Posted by: pwhayes 10-31-99 4:56 AM 
Chicken Tetrazzini 
6 ounces fettucine 
2 teaspoons canola oil 
3 stalks leek, finely chopped 
6 ounces button mushrooms, quartered 
1 teaspoon fresh rosemary, chopped 
3 tablespoons all-purpose flour 
3 cups chicken broth, defatted 
1/2 cup 1% milk 
2 cups cooked chicken breast halves, cubed 
fresh lemon juice, to taste 
salt, to taste 
fresh ground pepper, to taste 
1/2 cup parmesan cheese, grated 
1/4 cup fine dry breadcrumbs 
1 lemon zest, grated 
1 tablespoon fresh parsley, finely chopped 
Preheat oven to 425F. and lightly oil a 3-quart baking dish or coat it with nonstick spray. 
Cook fettucine in boiling salted water until al dente, about 8 minutes.
Drain and refresh under cold running water; drain and set aside. 
Meanwhile, in a large skillet, heat oil over medium heat. 
Add leeks and cook, stirring until lightly browned, 6 to 8 minutes. 

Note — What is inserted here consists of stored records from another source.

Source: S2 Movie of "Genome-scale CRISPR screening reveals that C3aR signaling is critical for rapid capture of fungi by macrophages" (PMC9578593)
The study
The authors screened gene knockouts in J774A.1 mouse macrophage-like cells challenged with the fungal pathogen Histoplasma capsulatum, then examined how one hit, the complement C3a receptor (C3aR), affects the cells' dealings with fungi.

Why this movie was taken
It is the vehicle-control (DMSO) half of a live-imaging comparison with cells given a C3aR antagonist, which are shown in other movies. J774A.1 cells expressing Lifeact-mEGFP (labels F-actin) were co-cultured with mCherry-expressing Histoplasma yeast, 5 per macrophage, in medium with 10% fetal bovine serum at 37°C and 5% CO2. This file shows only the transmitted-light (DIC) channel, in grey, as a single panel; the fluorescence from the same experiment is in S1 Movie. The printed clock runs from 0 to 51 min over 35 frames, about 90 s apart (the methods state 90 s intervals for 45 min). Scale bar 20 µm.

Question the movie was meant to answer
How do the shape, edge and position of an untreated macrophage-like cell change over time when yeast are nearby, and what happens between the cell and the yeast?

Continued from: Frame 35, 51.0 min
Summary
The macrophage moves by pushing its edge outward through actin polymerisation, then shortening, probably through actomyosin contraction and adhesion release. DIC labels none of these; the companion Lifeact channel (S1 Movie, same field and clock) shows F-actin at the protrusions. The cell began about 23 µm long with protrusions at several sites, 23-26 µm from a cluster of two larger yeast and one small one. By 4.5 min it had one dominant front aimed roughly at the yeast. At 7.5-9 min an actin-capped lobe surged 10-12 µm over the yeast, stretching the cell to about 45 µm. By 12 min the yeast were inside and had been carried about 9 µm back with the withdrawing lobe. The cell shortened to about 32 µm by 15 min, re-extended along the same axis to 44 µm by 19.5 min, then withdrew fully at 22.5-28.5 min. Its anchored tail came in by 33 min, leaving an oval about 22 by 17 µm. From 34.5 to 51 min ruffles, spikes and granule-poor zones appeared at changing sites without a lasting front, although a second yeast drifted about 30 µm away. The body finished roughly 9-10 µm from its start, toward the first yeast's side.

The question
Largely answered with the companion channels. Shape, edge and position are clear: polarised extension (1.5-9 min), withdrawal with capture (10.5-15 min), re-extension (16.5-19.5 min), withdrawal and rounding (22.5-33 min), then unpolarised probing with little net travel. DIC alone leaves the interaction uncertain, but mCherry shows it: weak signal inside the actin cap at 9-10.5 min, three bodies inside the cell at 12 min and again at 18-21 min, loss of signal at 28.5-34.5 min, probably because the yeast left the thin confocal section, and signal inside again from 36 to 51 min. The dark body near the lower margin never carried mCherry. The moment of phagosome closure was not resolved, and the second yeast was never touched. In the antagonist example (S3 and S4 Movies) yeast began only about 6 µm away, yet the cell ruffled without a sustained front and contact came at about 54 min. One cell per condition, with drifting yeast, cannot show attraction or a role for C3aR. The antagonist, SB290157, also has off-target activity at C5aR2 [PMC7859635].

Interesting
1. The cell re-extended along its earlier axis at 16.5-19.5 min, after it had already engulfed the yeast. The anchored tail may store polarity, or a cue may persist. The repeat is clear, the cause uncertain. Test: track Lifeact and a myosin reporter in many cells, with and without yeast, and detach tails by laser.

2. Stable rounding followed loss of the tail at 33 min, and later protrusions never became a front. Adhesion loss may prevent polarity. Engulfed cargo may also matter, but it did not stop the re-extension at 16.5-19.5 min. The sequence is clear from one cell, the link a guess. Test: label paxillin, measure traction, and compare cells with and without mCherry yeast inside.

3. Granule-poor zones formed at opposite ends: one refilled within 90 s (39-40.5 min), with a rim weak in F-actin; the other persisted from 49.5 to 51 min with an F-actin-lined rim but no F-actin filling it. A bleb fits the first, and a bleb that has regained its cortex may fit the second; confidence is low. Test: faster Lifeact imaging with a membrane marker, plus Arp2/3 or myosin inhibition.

Add mushrooms and 1/2 teaspoon rosemary; cook stirring, until softened, about 5 minutes. 
Add flour and cook, stirring, for 1 minute. 

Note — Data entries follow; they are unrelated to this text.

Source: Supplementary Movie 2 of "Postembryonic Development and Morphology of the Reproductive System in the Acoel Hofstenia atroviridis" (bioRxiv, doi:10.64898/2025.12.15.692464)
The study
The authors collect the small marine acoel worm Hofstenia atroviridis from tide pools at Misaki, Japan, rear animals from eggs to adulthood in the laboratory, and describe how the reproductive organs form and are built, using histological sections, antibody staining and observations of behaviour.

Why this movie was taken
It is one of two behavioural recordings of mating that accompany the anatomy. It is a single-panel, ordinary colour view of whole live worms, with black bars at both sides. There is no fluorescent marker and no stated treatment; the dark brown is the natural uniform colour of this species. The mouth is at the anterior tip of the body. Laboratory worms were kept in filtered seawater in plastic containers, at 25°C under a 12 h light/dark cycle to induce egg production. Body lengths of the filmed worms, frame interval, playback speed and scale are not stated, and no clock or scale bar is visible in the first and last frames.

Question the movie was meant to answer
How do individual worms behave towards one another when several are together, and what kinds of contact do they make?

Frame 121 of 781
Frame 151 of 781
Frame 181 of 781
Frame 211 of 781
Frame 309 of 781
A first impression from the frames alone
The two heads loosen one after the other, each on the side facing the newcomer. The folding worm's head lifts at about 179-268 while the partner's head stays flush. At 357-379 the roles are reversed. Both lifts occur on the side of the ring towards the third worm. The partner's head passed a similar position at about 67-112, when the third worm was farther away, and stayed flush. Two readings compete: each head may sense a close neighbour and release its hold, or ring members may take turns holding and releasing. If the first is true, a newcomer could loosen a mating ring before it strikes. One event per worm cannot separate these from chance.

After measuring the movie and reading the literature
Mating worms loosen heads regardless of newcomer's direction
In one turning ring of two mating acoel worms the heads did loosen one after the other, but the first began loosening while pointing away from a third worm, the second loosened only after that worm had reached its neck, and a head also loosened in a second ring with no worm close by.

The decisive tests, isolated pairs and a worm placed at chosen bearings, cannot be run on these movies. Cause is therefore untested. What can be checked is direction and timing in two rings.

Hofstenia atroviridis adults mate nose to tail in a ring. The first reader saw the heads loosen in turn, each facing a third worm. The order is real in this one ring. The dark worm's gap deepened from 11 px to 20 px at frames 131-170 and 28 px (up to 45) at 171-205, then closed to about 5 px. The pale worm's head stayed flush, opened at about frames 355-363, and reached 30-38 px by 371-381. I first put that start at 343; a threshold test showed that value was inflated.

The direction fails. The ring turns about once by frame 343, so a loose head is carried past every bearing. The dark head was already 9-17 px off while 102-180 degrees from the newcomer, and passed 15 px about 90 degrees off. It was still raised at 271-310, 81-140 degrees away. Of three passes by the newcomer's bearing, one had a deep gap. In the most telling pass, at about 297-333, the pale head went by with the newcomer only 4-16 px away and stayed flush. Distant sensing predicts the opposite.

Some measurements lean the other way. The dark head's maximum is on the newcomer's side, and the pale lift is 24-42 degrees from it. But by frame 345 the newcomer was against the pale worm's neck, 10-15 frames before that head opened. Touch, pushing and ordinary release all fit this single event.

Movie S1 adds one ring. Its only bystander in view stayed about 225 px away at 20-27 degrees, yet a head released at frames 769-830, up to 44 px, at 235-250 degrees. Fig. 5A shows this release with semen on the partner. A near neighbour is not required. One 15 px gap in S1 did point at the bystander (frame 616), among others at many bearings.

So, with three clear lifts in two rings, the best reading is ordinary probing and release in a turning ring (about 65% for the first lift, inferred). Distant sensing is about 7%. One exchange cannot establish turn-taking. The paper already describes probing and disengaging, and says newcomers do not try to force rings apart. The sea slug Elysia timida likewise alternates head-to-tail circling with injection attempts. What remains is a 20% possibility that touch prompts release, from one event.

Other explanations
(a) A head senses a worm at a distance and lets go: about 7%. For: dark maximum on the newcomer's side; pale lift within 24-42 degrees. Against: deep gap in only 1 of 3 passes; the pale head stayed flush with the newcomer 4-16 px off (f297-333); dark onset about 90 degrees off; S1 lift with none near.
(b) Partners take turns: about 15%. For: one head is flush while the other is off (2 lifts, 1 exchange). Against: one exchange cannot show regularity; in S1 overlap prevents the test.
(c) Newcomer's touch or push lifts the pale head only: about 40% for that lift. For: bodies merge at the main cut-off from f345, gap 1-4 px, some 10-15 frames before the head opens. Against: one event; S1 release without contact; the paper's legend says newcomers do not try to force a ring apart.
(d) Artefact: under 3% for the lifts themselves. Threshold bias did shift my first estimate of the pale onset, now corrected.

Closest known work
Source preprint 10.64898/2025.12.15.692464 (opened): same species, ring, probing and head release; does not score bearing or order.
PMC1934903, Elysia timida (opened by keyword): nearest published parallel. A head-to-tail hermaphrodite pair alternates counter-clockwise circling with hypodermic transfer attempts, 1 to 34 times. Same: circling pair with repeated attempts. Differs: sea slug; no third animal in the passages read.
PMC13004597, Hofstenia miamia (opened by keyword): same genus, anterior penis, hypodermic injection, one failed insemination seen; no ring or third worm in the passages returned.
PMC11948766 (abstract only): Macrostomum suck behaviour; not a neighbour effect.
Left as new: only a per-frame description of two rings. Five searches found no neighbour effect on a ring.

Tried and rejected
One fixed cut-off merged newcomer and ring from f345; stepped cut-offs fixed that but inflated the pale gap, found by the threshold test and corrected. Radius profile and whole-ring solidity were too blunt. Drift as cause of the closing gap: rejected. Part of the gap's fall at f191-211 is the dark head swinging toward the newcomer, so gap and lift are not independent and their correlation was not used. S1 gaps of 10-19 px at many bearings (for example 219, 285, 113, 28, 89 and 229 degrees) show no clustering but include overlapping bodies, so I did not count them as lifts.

Add chicken broth and milk; bring to a boil, stirring, until slightly thickened, about 4 minutes more.
Remove form heat and stir in chicken. 
Season with lemon juice, salt and pepper. 
Gently mix reserved fettucine into chicken mixture and spoon into prepared baking dish. 

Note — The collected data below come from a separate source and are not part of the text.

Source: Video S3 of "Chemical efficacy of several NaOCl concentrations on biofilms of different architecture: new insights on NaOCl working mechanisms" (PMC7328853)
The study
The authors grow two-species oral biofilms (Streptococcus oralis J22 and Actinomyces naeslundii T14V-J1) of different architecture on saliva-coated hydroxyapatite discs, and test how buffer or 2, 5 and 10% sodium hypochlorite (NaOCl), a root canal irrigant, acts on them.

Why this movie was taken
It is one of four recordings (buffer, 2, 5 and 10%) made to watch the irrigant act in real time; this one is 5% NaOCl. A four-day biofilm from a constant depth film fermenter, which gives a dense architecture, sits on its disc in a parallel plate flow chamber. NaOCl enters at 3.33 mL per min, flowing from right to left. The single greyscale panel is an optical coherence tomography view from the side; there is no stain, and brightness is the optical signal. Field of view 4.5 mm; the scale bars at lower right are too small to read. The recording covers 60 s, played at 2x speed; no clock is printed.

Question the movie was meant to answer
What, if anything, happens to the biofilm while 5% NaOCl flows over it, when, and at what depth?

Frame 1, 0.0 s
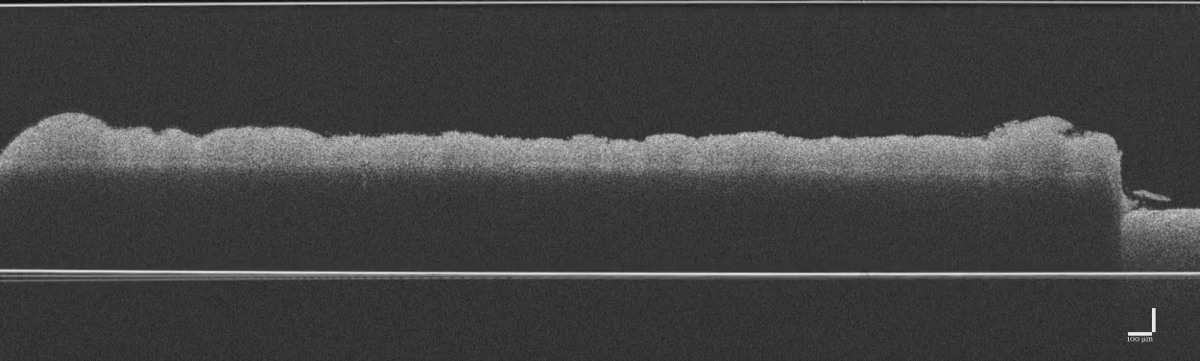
Two oral bacteria, Streptococcus oralis and Actinomyces naeslundii, have built a dense community on a saliva-coated hydroxyapatite disc that stands in for mineralised tooth. Both are known as early plaque colonisers: they bind the salivary film and each other, and embed themselves in a matrix of polysaccharide, protein and extracellular DNA. The fermenter's repeated scraping probably compacted this one further. Such a matrix holds cells against flow and lets solutes in mainly by diffusion.

Hypochlorite is a strong oxidant that attacks proteins and other organic material, and is consumed as it reacts. The experiment therefore sets its inward diffusion and reaction against the biofilm's density, while flow can carry away loosened material.

For now the biofilm looks intact: it covers the disc as a continuous, evenly scattering layer with a lumpy top, thicker mounds near both ends, and no visible gaps or bubbles. A loose-looking flap sits beside the step at the upstream edge. The fluid above is clear, so no detached material is evident. The signal fades below the layer through attenuation, and the biofilm–disc boundary is indistinct, so the band's full depth cannot safely be read as biofilm thickness. Nothing here shows whether NaOCl has arrived.

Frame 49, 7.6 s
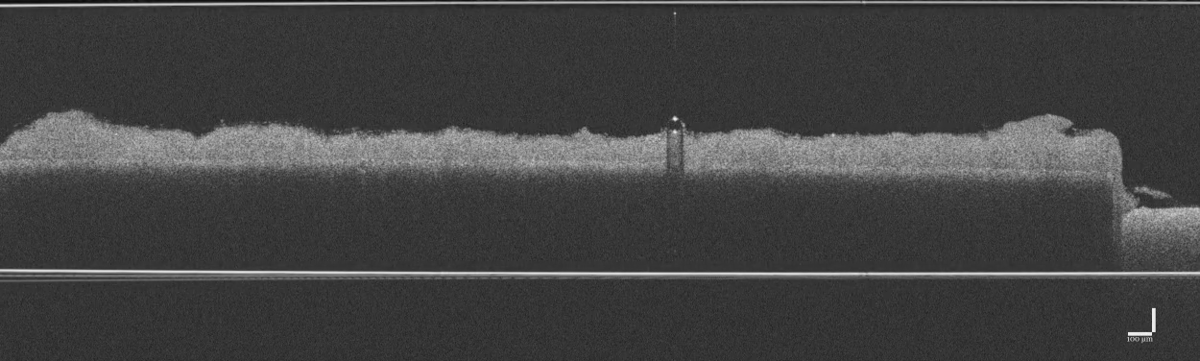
The hypochlorite has very probably arrived and is attacking the top of the biofilm first, where fresh oxidant meets matrix and cells. Wisps loosen behind the upstream mound and further downstream. A folded sheet then crosses the fluid above the downstream end, trailing a thread toward the biofilm, and is gone in a fraction of a second. Its origin is not seen, but it shows that flow now carries coherent pieces, presumably after oxidation weakened the matrix. In the companion buffer recording, at the same flow rate, the surface keeps its shape and no bubbles form, so flow alone is an unlikely cause.

The surface left behind is fuzzier. Notches beside the downstream mound fill in, and the layer thickens by about 6% on average, suggesting swelling or loosened material rather than simple erosion. A bubble has also appeared mid-disc, growing from a narrow shadow at the same spot; it is probably reaction gas, which NaOCl forms with biofilm organic matter (PMC9325035). The dark strip beneath it is optical shadow, not lost biofilm.

Deeper down, the layer persists. A basal line shows more clearly, perhaps because the material above scatters less, so chemical change there cannot be excluded.

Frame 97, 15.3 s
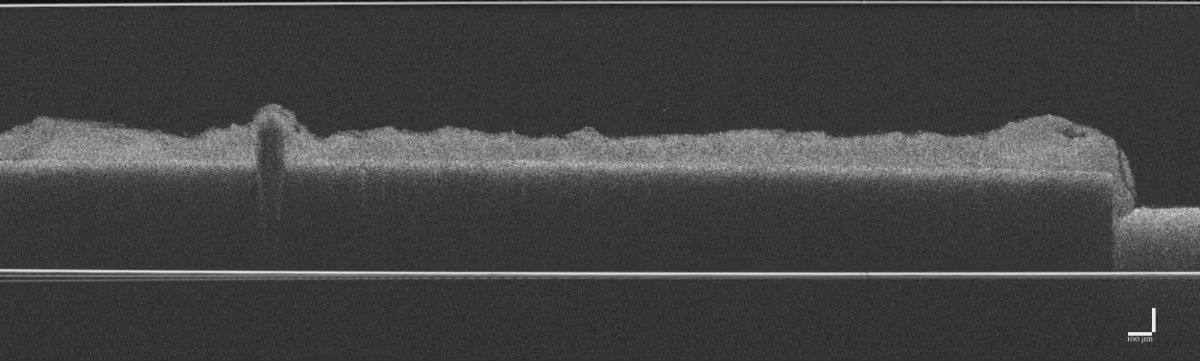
The oxidation now appears to work inside the biofilm as well as at its top. Towards the downstream end, a small dark pocket opens roughly halfway down the layer; within about three seconds it widens, its visible top climbs, and the material above is lifted into a dome. It is most likely gas from hypochlorite reacting with organic matter, so oxidant has probably penetrated at least that far. The roof stretches without tearing, so the matrix there is still cohesive and traps the gas. Shadowing hides the pocket's floor.

The earlier mid-disc bubble swells, then lifts off into the fluid towing a fine thread, so escaping gas pulls some surface matrix with it. Unbroken biofilm lies where it sat, supporting the shadow reading.

Elsewhere the biofilm deforms more than it erodes. The downstream mound sinks and its crest shifts downstream, as softened, viscous matrix would under flow. At the upstream edge a detached sheet tumbles in from upstream and sweeps over the mound; threads tie it briefly to the loose flap, which is hauled upright and then pressed against the disc's edge. The notch nearby is roofed over. The basal line sharpens along most of the disc, and the layer remains attached.

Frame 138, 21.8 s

In a small bowl, combine Parmesan, breadcrumbs, lemon zest, parsley and remaining 1/2 teaspoon rosemary. 
Season with salt and pepper. 
Sprinkle mixture over casserole. (The casserole will keep, covered, in refrigerator for up to 2 days.) 
Bake casserole for 20 to 30 minutes, or until bubbling. Let stand for 5 minutes before serving.